Collection entries:
*** Block opens ***
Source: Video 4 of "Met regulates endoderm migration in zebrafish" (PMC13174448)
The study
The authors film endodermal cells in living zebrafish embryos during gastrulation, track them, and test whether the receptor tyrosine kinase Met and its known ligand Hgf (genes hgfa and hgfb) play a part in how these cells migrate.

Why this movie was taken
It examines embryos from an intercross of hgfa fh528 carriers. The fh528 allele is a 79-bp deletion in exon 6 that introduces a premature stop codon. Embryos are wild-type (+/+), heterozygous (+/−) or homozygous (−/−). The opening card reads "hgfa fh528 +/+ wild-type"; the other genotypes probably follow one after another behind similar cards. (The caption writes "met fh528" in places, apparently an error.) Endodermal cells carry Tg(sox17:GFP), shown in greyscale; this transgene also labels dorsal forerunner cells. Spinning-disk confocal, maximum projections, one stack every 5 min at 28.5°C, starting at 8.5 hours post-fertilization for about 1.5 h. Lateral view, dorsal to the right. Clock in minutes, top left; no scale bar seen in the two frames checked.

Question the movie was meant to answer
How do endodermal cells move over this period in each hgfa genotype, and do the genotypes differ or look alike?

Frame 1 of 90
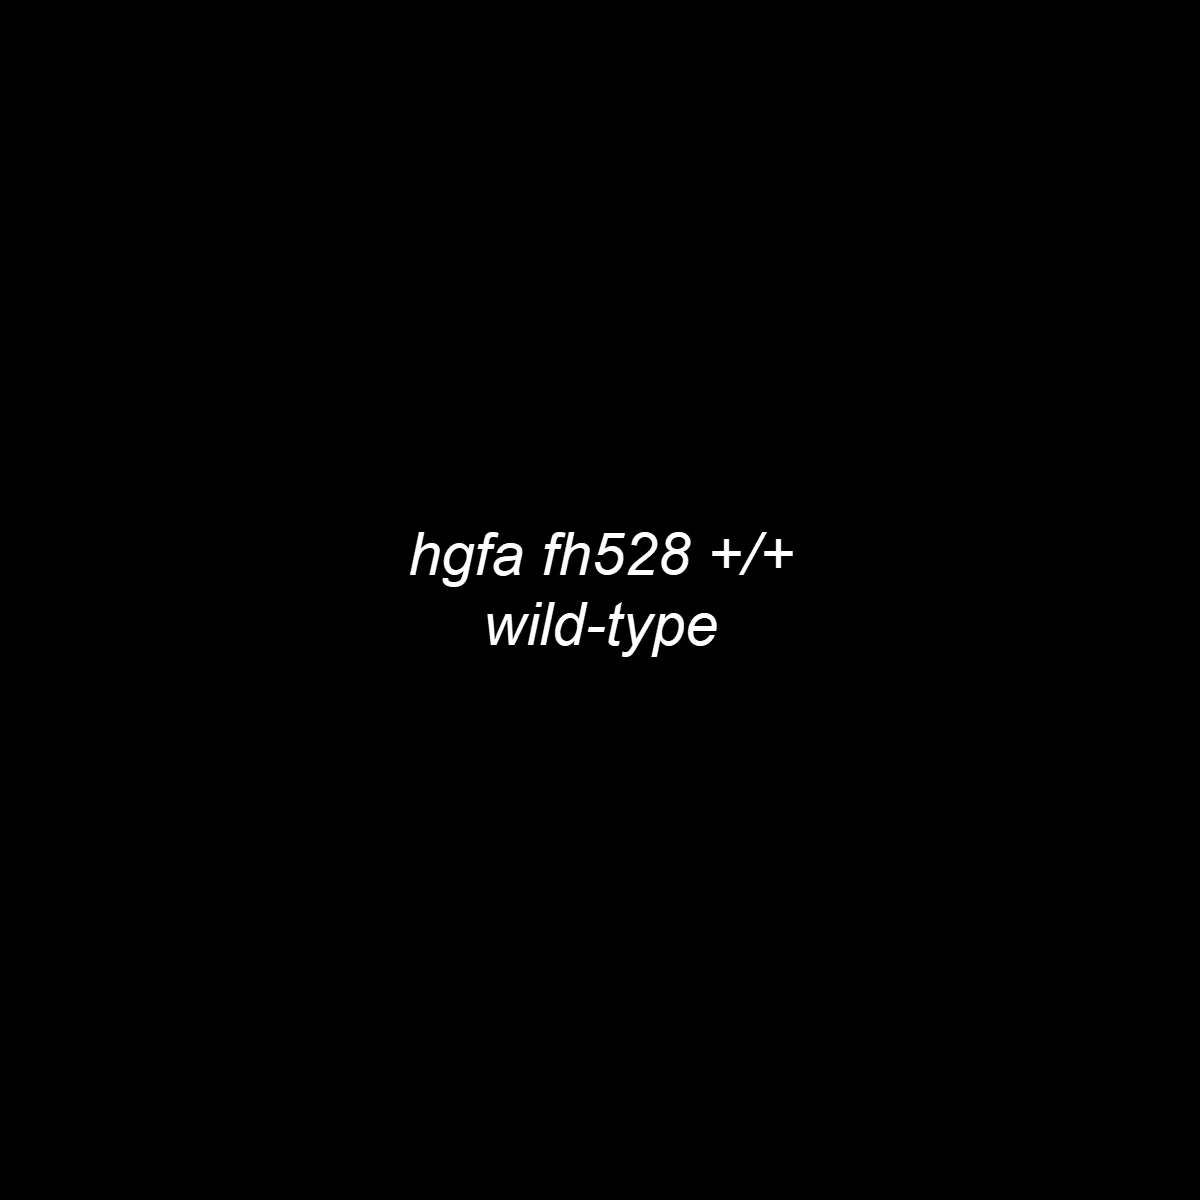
The system is the endoderm of a zebrafish embryo late in gastrulation, the scattered cells that will build the gut lining, liver, pancreas and pharyngeal pouches. From other work, Nodal signalling specifies these cells near the blastoderm margin through Sox32, which turns on sox17. They move inward and crawl as flat single cells between the yolk and the mesoderm. Early on they disperse in a Rac1-dependent, nearly random walk; later their movement becomes more directed and they converge dorsally, with Cxcl12–Cxcr4a signalling helping to keep them coordinated with the mesoderm. Filming from 8.5 hours should cover this later phase. The sox17:GFP reporter marks the endoderm and also the dorsal forerunner cells, which lead the dorsal margin and later form Kupffer's vesicle.

The experiment asks whether Hgfa, a ligand for Met, contributes to this migration. In other cells, Hgf-activated Met promotes protrusion and motility through PI3K, MAPK and Rac. A premature stop in hgfa should reduce that input, although hgfb, or maternal transcript from heterozygous mothers, could mask a loss.

No embryo is shown yet: the card announces a +/+ sibling, whose cells will set the baseline. The state of its endoderm cannot be judged here.

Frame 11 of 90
*** Block closes ***
Give back each entry exactly as it appears. Leave pictures out.

Source: Video 4 of "Met regulates endoderm migration in zebrafish" (PMC13174448)
The study
The authors film endodermal cells in living zebrafish embryos during gastrulation, track them, and test whether the receptor tyrosine kinase Met and its known ligand Hgf (genes hgfa and hgfb) play a part in how these cells migrate.

Why this movie was taken
It examines embryos from an intercross of hgfa fh528 carriers. The fh528 allele is a 79-bp deletion in exon 6 that introduces a premature stop codon. Embryos are wild-type (+/+), heterozygous (+/−) or homozygous (−/−). The opening card reads "hgfa fh528 +/+ wild-type"; the other genotypes probably follow one after another behind similar cards. (The caption writes "met fh528" in places, apparently an error.) Endodermal cells carry Tg(sox17:GFP), shown in greyscale; this transgene also labels dorsal forerunner cells. Spinning-disk confocal, maximum projections, one stack every 5 min at 28.5°C, starting at 8.5 hours post-fertilization for about 1.5 h. Lateral view, dorsal to the right. Clock in minutes, top left; no scale bar seen in the two frames checked.

Question the movie was meant to answer
How do endodermal cells move over this period in each hgfa genotype, and do the genotypes differ or look alike?

Frame 1 of 90
The system is the endoderm of a zebrafish embryo late in gastrulation, the scattered cells that will build the gut lining, liver, pancreas and pharyngeal pouches. From other work, Nodal signalling specifies these cells near the blastoderm margin through Sox32, which turns on sox17. They move inward and crawl as flat single cells between the yolk and the mesoderm. Early on they disperse in a Rac1-dependent, nearly random walk; later their movement becomes more directed and they converge dorsally, with Cxcl12–Cxcr4a signalling helping to keep them coordinated with the mesoderm. Filming from 8.5 hours should cover this later phase. The sox17:GFP reporter marks the endoderm and also the dorsal forerunner cells, which lead the dorsal margin and later form Kupffer's vesicle.

The experiment asks whether Hgfa, a ligand for Met, contributes to this migration. In other cells, Hgf-activated Met promotes protrusion and motility through PI3K, MAPK and Rac. A premature stop in hgfa should reduce that input, although hgfb, or maternal transcript from heterozygous mothers, could mask a loss.

No embryo is shown yet: the card announces a +/+ sibling, whose cells will set the baseline. The state of its endoderm cannot be judged here.

Frame 11 of 90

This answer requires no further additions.